[WHAT IS NEEDED] Repeat the listing exactly as given, omitting every image.

[DATA IN THIS EXERCISE]
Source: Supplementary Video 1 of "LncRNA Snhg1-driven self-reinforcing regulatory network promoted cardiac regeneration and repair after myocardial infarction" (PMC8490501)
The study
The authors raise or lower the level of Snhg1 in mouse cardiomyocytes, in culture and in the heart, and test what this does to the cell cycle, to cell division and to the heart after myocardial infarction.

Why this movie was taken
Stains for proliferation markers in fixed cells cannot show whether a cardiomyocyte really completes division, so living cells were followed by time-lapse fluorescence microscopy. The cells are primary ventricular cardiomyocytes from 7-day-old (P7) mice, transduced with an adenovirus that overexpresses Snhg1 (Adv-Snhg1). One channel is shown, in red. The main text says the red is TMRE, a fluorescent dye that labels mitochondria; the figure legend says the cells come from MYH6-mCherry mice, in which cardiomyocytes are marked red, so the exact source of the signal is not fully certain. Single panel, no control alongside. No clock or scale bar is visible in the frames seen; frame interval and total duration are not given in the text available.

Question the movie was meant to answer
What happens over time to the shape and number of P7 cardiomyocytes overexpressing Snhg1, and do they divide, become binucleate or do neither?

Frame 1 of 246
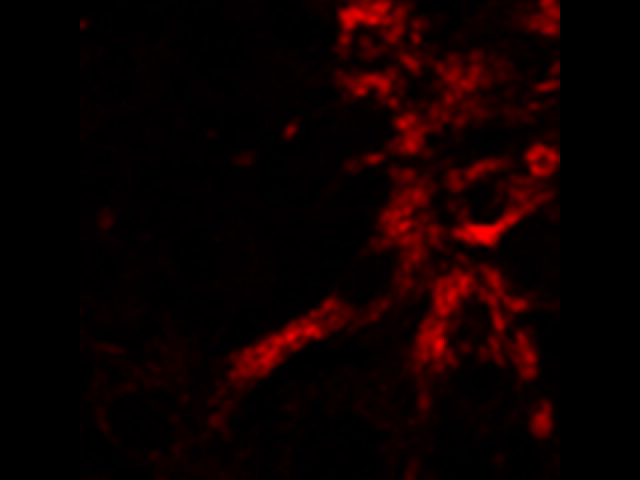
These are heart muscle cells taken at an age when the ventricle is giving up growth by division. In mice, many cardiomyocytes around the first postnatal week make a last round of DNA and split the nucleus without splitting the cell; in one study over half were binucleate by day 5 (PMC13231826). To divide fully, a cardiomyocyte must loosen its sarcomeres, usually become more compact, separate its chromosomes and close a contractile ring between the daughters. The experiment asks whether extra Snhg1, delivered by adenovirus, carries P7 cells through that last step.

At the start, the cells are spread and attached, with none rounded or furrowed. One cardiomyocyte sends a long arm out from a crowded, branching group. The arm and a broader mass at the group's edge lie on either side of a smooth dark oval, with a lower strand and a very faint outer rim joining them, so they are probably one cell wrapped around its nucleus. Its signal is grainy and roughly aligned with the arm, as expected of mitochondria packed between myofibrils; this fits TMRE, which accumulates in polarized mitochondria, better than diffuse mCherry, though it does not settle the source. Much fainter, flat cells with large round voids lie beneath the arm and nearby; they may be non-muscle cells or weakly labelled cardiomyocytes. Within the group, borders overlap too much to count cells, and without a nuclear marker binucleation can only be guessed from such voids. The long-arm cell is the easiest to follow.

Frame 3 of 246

[TASK SOLUTION]
Source: Supplementary Video 1 of "LncRNA Snhg1-driven self-reinforcing regulatory network promoted cardiac regeneration and repair after myocardial infarction" (PMC8490501)
The study
The authors raise or lower the level of Snhg1 in mouse cardiomyocytes, in culture and in the heart, and test what this does to the cell cycle, to cell division and to the heart after myocardial infarction.

Why this movie was taken
Stains for proliferation markers in fixed cells cannot show whether a cardiomyocyte really completes division, so living cells were followed by time-lapse fluorescence microscopy. The cells are primary ventricular cardiomyocytes from 7-day-old (P7) mice, transduced with an adenovirus that overexpresses Snhg1 (Adv-Snhg1). One channel is shown, in red. The main text says the red is TMRE, a fluorescent dye that labels mitochondria; the figure legend says the cells come from MYH6-mCherry mice, in which cardiomyocytes are marked red, so the exact source of the signal is not fully certain. Single panel, no control alongside. No clock or scale bar is visible in the frames seen; frame interval and total duration are not given in the text available.

Question the movie was meant to answer
What happens over time to the shape and number of P7 cardiomyocytes overexpressing Snhg1, and do they divide, become binucleate or do neither?

Frame 1 of 246
These are heart muscle cells taken at an age when the ventricle is giving up growth by division. In mice, many cardiomyocytes around the first postnatal week make a last round of DNA and split the nucleus without splitting the cell; in one study over half were binucleate by day 5 (PMC13231826). To divide fully, a cardiomyocyte must loosen its sarcomeres, usually become more compact, separate its chromosomes and close a contractile ring between the daughters. The experiment asks whether extra Snhg1, delivered by adenovirus, carries P7 cells through that last step.

At the start, the cells are spread and attached, with none rounded or furrowed. One cardiomyocyte sends a long arm out from a crowded, branching group. The arm and a broader mass at the group's edge lie on either side of a smooth dark oval, with a lower strand and a very faint outer rim joining them, so they are probably one cell wrapped around its nucleus. Its signal is grainy and roughly aligned with the arm, as expected of mitochondria packed between myofibrils; this fits TMRE, which accumulates in polarized mitochondria, better than diffuse mCherry, though it does not settle the source. Much fainter, flat cells with large round voids lie beneath the arm and nearby; they may be non-muscle cells or weakly labelled cardiomyocytes. Within the group, borders overlap too much to count cells, and without a nuclear marker binucleation can only be guessed from such voids. The long-arm cell is the easiest to follow.

Frame 3 of 246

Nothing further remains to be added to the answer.